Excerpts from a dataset
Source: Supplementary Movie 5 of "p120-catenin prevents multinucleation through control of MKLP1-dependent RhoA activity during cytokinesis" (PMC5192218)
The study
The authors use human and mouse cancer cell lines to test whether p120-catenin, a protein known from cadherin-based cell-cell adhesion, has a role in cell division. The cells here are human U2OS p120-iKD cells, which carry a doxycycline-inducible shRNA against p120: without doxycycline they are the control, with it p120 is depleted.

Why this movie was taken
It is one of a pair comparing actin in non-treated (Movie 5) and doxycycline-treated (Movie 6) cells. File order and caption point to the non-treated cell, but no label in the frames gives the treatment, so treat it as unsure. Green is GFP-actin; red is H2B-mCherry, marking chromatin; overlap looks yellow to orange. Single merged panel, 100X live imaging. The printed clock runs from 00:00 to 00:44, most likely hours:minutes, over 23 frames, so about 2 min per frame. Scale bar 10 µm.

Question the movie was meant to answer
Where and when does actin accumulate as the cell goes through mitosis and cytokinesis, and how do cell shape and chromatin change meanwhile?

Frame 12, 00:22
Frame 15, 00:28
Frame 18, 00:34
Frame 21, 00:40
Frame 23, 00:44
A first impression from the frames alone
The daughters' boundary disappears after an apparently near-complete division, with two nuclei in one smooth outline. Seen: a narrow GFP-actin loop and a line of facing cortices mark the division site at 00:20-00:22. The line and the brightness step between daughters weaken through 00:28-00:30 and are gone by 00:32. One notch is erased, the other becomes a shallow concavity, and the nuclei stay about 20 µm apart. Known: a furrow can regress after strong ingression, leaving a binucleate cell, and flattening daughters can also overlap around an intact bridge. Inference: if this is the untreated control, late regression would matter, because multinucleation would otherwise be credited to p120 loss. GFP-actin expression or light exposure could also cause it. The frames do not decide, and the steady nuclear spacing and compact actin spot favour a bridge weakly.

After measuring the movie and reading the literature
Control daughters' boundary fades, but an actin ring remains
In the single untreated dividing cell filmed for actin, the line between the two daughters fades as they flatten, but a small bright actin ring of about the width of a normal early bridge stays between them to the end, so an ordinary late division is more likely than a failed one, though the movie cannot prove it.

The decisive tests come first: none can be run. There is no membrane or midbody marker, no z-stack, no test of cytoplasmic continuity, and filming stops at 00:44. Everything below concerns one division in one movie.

EXERCISE DIRECTIONS
Go through the entries above and tally each line that has the word "catenin"; reply with the tally and nothing else.

REPLY
2